02/11/17 à 15:33 - Mise à jour à 15:33

Source: Afp

Le gouvernement français a adopté jeudi une surtaxe sur les bénéfices des 320 plus grandes entreprises, au risque de les fâcher, afin de maintenir son déficit public dans les clous européens malgré l'invalidation d'un précédent impôt que l'Etat doit rembourser.

La France surtaxe ses plus grandes entreprises pour rester dans les clous européens

Bruno Le Maire, le ministre français de l'Economie. © AFP

Début octobre, le Conseil constitutionnel a invalidé la taxe sur les dividendes, introduite en 2012 sous l'ancien président socialiste François Hollande. L'annulation de cet impôt contraint son successeur, Emmanuel Macron, à rembourser 10 milliards d'euros.

"Il fallait agir vite", a résumé le porte-parole du gouvernement, Christophe Castaner. Jeudi, le Conseil des ministres a ainsi adopté une surtaxe "exceptionnelle", qui sera appliquée dès 2017.

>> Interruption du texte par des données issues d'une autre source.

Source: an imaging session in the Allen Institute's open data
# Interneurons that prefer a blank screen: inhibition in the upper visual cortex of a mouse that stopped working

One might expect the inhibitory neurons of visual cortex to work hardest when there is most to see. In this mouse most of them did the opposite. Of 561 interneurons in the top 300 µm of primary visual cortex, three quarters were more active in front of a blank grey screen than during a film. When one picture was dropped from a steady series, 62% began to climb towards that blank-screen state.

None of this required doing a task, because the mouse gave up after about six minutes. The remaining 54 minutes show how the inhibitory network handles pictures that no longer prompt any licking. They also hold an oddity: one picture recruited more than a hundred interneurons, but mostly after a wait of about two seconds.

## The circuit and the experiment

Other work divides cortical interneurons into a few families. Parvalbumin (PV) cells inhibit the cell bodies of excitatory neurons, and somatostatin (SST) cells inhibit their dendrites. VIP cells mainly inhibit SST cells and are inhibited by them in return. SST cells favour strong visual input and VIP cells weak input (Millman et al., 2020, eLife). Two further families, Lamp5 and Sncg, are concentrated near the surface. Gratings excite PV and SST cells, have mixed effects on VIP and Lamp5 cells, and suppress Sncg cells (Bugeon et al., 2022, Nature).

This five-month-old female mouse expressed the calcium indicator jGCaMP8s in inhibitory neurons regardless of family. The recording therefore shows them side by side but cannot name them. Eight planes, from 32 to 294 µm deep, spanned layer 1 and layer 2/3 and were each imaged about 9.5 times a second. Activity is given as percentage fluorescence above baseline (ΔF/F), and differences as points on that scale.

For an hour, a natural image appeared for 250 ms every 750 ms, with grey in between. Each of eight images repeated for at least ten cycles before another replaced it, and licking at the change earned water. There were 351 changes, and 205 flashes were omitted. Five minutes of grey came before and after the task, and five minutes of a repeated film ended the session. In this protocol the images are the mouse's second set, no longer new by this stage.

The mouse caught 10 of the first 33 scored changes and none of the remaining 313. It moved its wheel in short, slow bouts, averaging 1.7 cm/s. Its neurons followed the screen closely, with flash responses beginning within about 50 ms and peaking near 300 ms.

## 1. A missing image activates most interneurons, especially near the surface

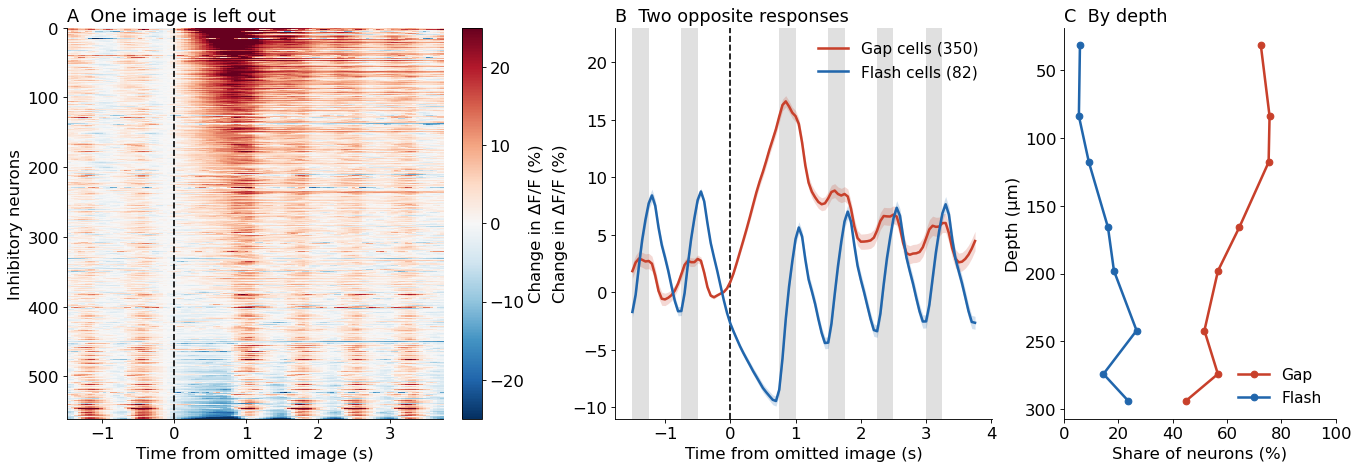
In all figures, grey bars mark images and coloured bands show standard errors.

When a flash was omitted, 350 cells (62%) rose, by an average of 13 points within 0.7 s. I will call them gap cells. Another 82 (15%) fell by 9 points. These flash cells normally responded to each image with a pulse of about 8 points, and without one their calcium simply drained away. The remaining 23% did neither reliably. The names mark two ends of a continuum. Gap cells also showed a small bump at each flash, averaging 1.5 points, but this may be largely glow from surrounding axons and dendrites.

The climb was very dependable. Gap cells as a group rose on 99% of omissions, and the size of each cell's response agreed between alternate omissions (r = 0.96). Ordinary flashes treated as sham omissions picked out essentially no cells. Gap cells rose by 15 points when the mouse was still and 12 when it moved, so movement did not cause the climb. The surrounding glow does not explain it either: 53% of cells still rose when all of that glow was subtracted.

The balance shifted with depth. In the three planes down to 118 µm, 75% of cells were gap cells and 7% flash cells. At 242 µm and below, the figures were 51% and 21%.

VIP cells are known to ramp up during omissions of familiar images (Garrett et al., 2020, eLife). But they are a minority of interneurons, and here even the layer 1 plane consisted of 72% gap cells. Ramping probably extends to other families, with Lamp5 and Sncg cells the obvious candidates. Flash cells behave as SST and PV cells would be expected to. These identities are guesses, and bright, active cells are likely to be over-represented.

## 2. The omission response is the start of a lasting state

Au lieu du taux normal de 33,3%, les bénéfices des groupes réalisant plus de 1 milliard d'euros de chiffre d'affaires seront ainsi taxés à 38,3%, et même 43,3% pour ceux dont l'activité dépassera 3 milliards d'euros cette année.

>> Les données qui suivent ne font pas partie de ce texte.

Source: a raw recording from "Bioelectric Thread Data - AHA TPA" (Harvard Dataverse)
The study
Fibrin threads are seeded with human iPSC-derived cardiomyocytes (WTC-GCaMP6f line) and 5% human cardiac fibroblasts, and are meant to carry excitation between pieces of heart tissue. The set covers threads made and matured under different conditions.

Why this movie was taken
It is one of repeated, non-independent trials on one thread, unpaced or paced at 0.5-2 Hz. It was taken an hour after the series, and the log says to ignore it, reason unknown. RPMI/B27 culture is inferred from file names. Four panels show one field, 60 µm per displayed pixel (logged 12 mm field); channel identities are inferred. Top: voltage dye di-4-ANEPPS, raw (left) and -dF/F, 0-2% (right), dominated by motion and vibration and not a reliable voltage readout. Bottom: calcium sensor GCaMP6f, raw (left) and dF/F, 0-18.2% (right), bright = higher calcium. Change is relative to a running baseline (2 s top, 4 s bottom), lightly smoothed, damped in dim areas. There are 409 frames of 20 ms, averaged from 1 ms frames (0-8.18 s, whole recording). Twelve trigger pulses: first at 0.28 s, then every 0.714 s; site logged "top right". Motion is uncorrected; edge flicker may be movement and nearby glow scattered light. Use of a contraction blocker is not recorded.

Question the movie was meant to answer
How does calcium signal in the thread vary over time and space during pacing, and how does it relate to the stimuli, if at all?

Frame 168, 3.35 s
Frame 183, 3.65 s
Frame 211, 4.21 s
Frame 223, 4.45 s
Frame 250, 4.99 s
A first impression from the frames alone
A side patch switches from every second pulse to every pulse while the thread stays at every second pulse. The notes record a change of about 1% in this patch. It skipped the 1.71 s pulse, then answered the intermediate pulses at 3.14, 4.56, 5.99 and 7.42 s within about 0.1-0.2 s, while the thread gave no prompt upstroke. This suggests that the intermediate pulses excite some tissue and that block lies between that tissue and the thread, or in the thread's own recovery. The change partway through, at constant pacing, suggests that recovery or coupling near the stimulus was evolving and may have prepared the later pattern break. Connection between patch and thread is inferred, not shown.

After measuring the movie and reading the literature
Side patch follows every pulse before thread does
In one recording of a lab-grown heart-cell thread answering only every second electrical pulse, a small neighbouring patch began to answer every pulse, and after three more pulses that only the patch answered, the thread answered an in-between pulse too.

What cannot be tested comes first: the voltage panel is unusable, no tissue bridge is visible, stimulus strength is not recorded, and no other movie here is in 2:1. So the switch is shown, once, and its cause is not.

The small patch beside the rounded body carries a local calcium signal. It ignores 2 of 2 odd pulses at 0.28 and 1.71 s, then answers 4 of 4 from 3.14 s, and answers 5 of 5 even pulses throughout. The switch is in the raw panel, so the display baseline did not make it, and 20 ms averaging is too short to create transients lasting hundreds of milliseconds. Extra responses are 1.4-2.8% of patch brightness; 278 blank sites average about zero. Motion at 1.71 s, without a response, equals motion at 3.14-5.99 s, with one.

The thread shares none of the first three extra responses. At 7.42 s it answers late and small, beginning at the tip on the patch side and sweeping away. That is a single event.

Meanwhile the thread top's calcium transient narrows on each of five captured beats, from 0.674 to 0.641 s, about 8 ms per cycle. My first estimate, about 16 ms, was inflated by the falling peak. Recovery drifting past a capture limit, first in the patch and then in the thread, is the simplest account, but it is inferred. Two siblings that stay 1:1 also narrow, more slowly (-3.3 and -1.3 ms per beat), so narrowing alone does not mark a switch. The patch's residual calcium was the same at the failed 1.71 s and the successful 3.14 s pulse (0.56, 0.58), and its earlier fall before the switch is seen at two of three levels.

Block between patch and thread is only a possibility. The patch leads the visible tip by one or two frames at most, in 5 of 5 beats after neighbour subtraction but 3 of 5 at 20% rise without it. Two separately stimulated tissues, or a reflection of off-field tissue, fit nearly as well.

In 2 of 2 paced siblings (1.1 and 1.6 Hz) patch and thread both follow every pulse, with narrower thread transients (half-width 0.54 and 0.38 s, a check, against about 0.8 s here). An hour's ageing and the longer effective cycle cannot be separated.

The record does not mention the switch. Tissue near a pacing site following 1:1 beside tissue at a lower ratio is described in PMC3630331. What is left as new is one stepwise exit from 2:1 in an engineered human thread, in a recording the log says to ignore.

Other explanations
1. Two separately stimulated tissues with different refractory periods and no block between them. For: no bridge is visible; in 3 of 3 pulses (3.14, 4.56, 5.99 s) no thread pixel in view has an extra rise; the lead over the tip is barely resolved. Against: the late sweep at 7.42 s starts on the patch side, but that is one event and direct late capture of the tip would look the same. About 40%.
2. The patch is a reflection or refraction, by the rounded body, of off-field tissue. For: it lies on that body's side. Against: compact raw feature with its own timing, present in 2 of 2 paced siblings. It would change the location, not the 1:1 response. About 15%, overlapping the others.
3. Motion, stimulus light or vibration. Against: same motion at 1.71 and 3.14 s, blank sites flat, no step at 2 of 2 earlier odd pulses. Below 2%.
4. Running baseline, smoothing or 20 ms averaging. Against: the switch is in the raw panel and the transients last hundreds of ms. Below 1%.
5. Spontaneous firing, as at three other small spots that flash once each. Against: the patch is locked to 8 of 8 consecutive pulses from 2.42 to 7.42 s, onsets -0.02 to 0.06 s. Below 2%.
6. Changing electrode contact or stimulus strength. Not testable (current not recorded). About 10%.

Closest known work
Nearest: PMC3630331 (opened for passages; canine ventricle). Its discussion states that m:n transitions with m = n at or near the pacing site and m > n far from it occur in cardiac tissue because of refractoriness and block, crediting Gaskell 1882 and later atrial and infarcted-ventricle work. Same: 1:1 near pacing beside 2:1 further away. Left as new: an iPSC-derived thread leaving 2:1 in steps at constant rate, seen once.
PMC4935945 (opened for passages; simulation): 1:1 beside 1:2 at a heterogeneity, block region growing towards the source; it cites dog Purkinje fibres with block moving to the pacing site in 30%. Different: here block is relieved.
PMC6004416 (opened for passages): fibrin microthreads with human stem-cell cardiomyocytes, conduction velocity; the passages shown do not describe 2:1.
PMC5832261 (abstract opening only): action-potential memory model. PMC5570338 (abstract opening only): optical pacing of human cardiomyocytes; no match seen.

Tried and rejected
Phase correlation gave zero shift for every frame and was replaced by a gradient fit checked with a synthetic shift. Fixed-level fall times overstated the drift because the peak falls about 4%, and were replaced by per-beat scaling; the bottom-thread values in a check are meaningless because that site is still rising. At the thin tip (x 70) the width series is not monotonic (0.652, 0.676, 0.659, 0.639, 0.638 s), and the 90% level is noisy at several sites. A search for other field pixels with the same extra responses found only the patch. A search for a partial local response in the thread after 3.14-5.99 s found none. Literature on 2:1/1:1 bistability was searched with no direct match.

Le rendement de la surtaxe est estimé à 5,4 milliards d'euros, ne laissant donc plus à l'Etat que 5 milliards à rembourser au titre de l'ancienne taxe invalidée.

"C'était ça ou sortir des clous européens", a expliqué le ministre des Finances, Bruno Le Maire. Le gouvernement est ainsi convaincu qu'il parviendra à maintenir à 2,9% son déficit public cette année, sous la barre des 3% fixée par l'Union européenne.

Le président Emmanuel Macron s'était engagé à respecter ce plafond, afin de redonner de la crédibilité à la France au sein de la zone euro, notamment pour dialoguer avec l'Allemagne.

L'annulation de la taxe sur les dividendes a suscité l'ire des entreprises. Une dizaine d'entre elles, situées dans l'ouest de la France, ont ainsi annoncé leur intention de porter plainte contre l'Etat pour "délit de concussion", estimant que l'État "savait" que la taxe sur les dividendes "était illégale", mais l'a quand même réclamée, a indiqué à l'AFP leur avocat Marc Rouxel.

La concussion est une "perception illicite par un agent public de sommes qu'il sait ne pas être dues".

Quant à la nouvelle surtaxe, validée jeudi, elle a été qualifiée d'"injustice totale" par le vice-président de l'organisation patronale Medef, Thibault Lanxade.

L'affaire a tourné au règlement de comptes politique entre l'actuel gouvernement et l'ancienne majorité.

M. Le Maire a qualifié à plusieurs reprises de "scandale d'Etat" la création de cette taxe sur les dividendes, finalement invalidée. Il a saisi l'Inspection générale des finances (IGF) pour établir les responsabilités dans cette affaire et attend les résultats de cette enquête le 10 novembre.